David Lillis: Combining Machine Learning and Logical Reasoning to Improve Requirements Traceability Recovery

Combining Machine Learning and Logical Reasoning to Improve Requirements Traceability Recovery

Tong Li, Shiheng Wang, David Lillis and Zhen Yang

Applied Sciences, 10(20):7253, Jan. 2020.

Abstract

Maintaining traceability links of software systems is a crucial task for software management and development. Unfortunately, dealing with traceability links are typically taken as afterthought due to time pressure. Some studies attempt to use information retrieval-based methods to automate this task, but they only concentrate on calculating the textual similarity between various software artifacts and do not take into account the properties of such artifacts.
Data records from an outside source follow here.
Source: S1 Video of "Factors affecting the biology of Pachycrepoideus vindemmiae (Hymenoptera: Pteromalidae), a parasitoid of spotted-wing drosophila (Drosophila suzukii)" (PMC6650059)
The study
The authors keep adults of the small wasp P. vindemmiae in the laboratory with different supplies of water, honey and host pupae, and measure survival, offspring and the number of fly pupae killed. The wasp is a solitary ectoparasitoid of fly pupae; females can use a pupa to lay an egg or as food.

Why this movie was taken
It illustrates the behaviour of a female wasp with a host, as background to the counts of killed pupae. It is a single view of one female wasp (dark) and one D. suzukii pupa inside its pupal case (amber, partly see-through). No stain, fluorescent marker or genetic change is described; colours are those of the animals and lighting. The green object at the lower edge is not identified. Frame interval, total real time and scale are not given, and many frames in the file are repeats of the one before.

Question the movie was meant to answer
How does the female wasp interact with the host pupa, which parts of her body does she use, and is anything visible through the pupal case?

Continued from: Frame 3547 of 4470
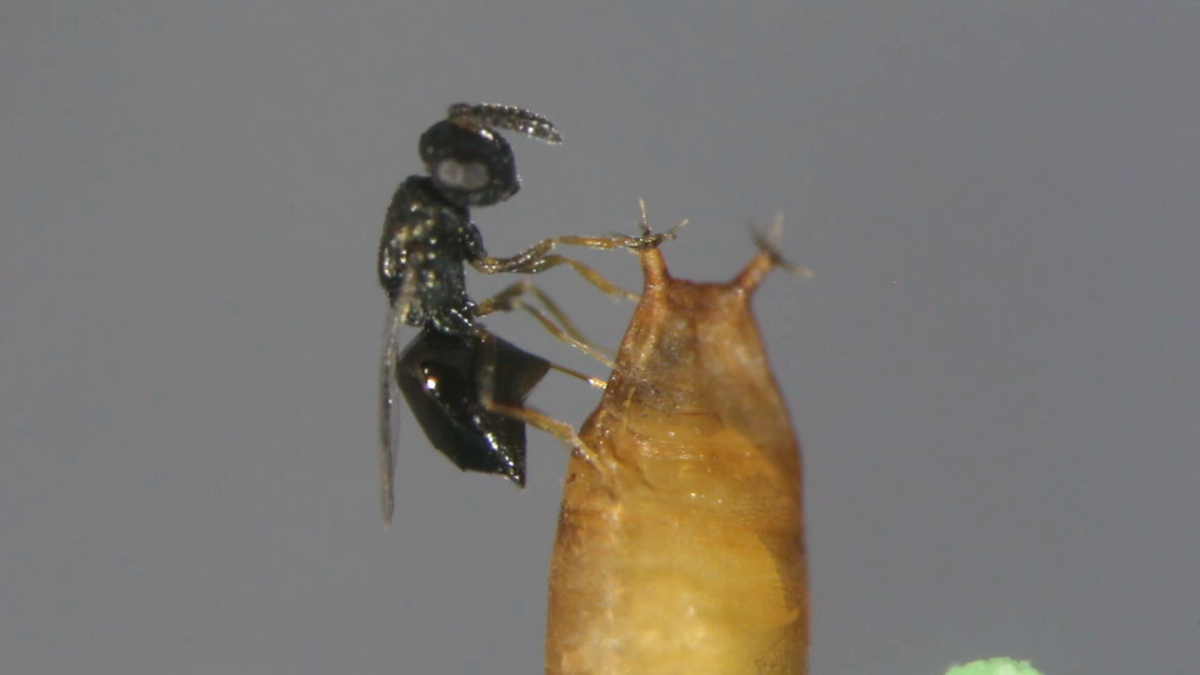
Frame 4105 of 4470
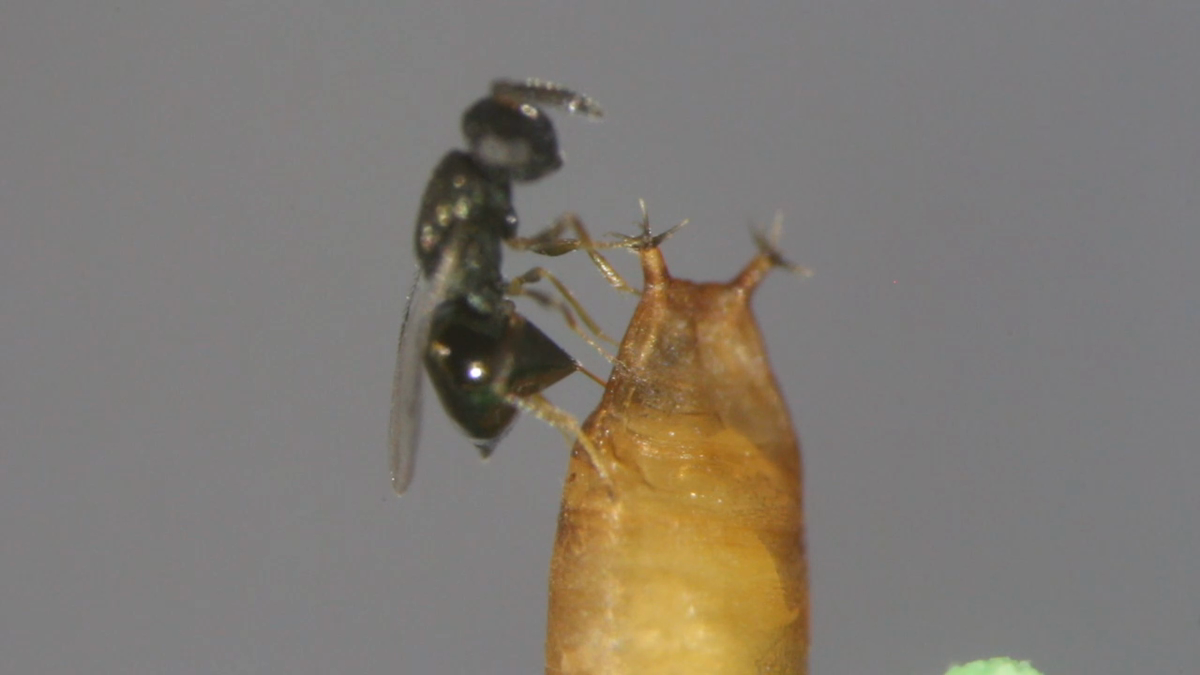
The wasp makes one more shallow thrust in a new direction and then swivels around her largely withdrawn ovipositor, which stays in the same hole. Soon after the start the cone moves in and the dark shaft reappears inside the case, running almost straight across the head-end margin of the pupa instead of down along it. She then draws it out again within a short time, and the margin looks unchanged afterwards.

Her feet keep their holds, but her forelegs bend again, her body moves back toward the host, and her rear abdominal tip swings away from it. The changed views of her wing and abdomen, and her loss of focus while the case stays sharp, suggest she is also twisting around the shaft. Her legs and abdominal muscles probably drive this together. The exposed shaft shortens and lengthens more than once without a long dark line returning inside, so she is probably working near the wall, re-aiming or widening the hole. In *Lariophagus*, up-and-down and probable turning movements also spread the secretion that forms a feeding tube (PMC10408236), but none can be seen here.

The shiny bit near the hole disappears early, and brightness later runs along the shaft, so I now favour a glint over fluid. With no egg, tube or drinking visible, laying and feeding remain unresolved.

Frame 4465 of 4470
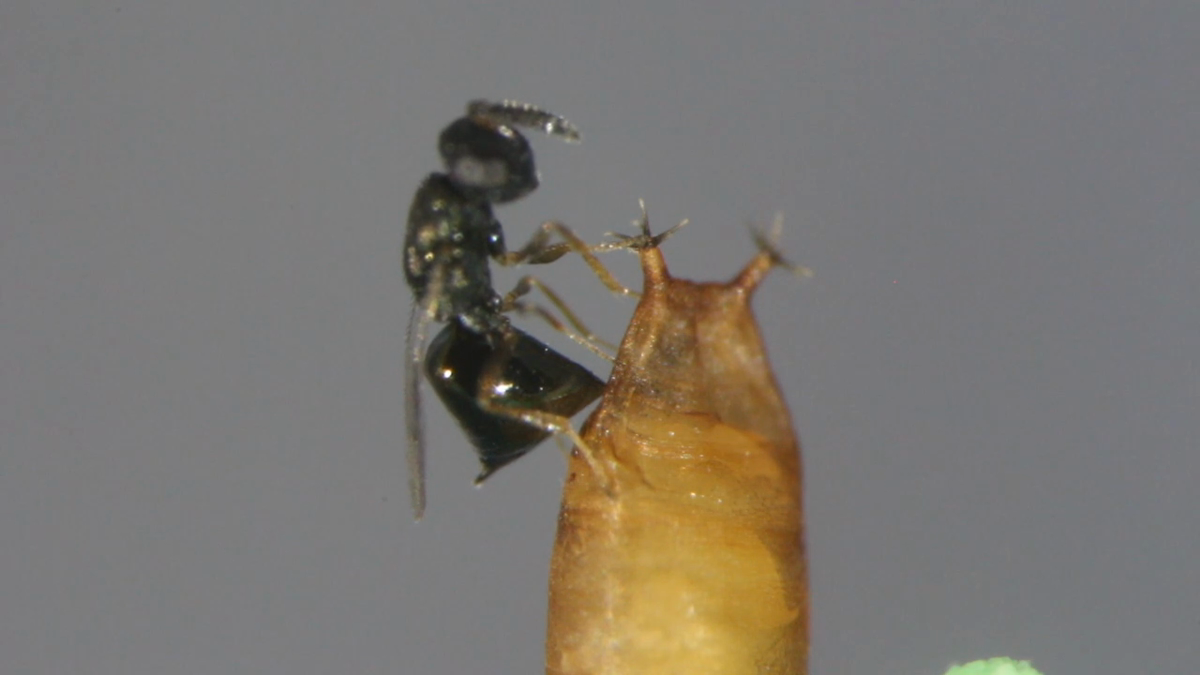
The wasp pushes her ovipositor back into the host through the same entry point, now aiming along the head end of the pupa, and the pupa's margin shifts for the first time. The exposed shaft disappears quickly as the abdominal cone closes onto the case. Meanwhile her head and thorax sink and move back, her feet keep their holds, and her wing turns edge-on, which suggests she is untwisting as her abdomen drives toward the wall.

Inside, the dark shaft reappears at a flat angle across the pupa's head-end margin and then reaches beyond it toward the far side. As it does so, a small bright spot shows briefly where the shaft meets the margin, and the edge of the yellow pupa moves outward into the head-end space by about 2% of the case's width. The edge stays there when the cone next backs off, about half as far as at her fullest withdrawal, and the line disappears; then the cone closes and the shaft enters again. The case itself does not move, so the shaft has probably pushed or deformed the pupa, or released fluid at its surface; the frames do not separate these.

Abdominal muscles probably power these strokes against braced legs. Near the end of the movie she is still engaged, antennae raised. No egg, feeding tube or drinking has been visible, so the frames show repeated ovipositor probing but cannot separate laying from preparation for feeding.

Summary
The female *P. vindemmiae* braces her legs on the puparium and one anterior spiracle. Her abdominal muscles probably push and steer a thin ovipositor through the case toward the fly pupa. Real time is unknown, so times are frame numbers.

The shaft was already inserted at frame 1. By 529 she had closed the abdominal cone onto the wall, made several deep thrusts, swept and bent the shaft, and drawn it back to about three quarters of its deepest reach. From 529 to about 2840 she held on without strokes. During this hold, from about 865, her abdomen tilted by about 18° and the inserted shaft shortened by about a fifth, both settling by about 2200. Between 2850 and 2960 she partly withdrew. By 3140 the cone was back on the wall and until 3330 she again thrust and swept deeply; by 3430 no shaft was visible inside. A brief thrust across the head end of the pupa followed (3657–3713), then swivelling and probable twisting. From about 4210 she probed along the head end again, and from about 4260 the pupal margin there was shifted outward and stayed so. No egg or feeding was seen.

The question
The movie answers much of it. She interacts by repeated ovipositor probing through one hole. Her legs anchor and lever her body, her abdomen moves the ovipositor base, and her antennae stay raised whenever visible. Through the case, the pupa, probably a space at its head end, and the shaft itself are visible: the dark line sweeps, bends, shortens as shaft appears outside, and vanishes on withdrawal, while a fixed mark beside it is a crease. Frames 97–513, 2850–2960 and 3100–3430 show this best. Venom, pupal piercing and egg laying are not shown. In the study's other movie a feeding female has withdrawn her ovipositor and holds her head to the case; this female never does, so feeding does not occur here, though she could be preparing it.

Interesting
1. One hole serves several targets. The shaft first runs down along the pupa and later flat across its head end. In *Lariophagus* the shaft is steered to assess the host and find a laying site (PMC10408236), so she may be surveying. The change of direction is clear; its purpose is a guess. Film many females and map eggs and wounds against shaft direction.

2. The long hold is a slow retreat. Abdominal tilt and shaft shortening follow each other closely, so they are probably one movement. It could bring the tip back to the pupal surface for laying, or accompany venom delivery. Interrupt females early and late in the hold and open each host for an egg.

3. The pupal margin shifts as the shaft passes it near 4260, with a brief bright spot there, and does not return. The shift is clear; whether it is a push, a wound leaking fluid or something released by the wasp is not. Film from two sides until she leaves, then open the case and look for an egg, wound or feeding tube.

In this paper, we propose a novel traceability link recovery approach, which comprehensively measures the similarity between use cases and source code by exploring their particular properties. To this end, we leverage and combine machine learning and logical reasoning techniques. On the one hand, our method extracts features by considering the semantics of the use cases and source code, and uses a classification algorithm to train the classifier. On the other hand, we utilize the relationships between artifacts and define a series of rules to recover traceability links. In particular, we not only leverage source code\’s structural information, but also take into account the interrelationships between use cases. We have conducted a series of experiments on multiple datasets to evaluate our approach against existing approaches, the results of which show that our approach is substantially better than other methods.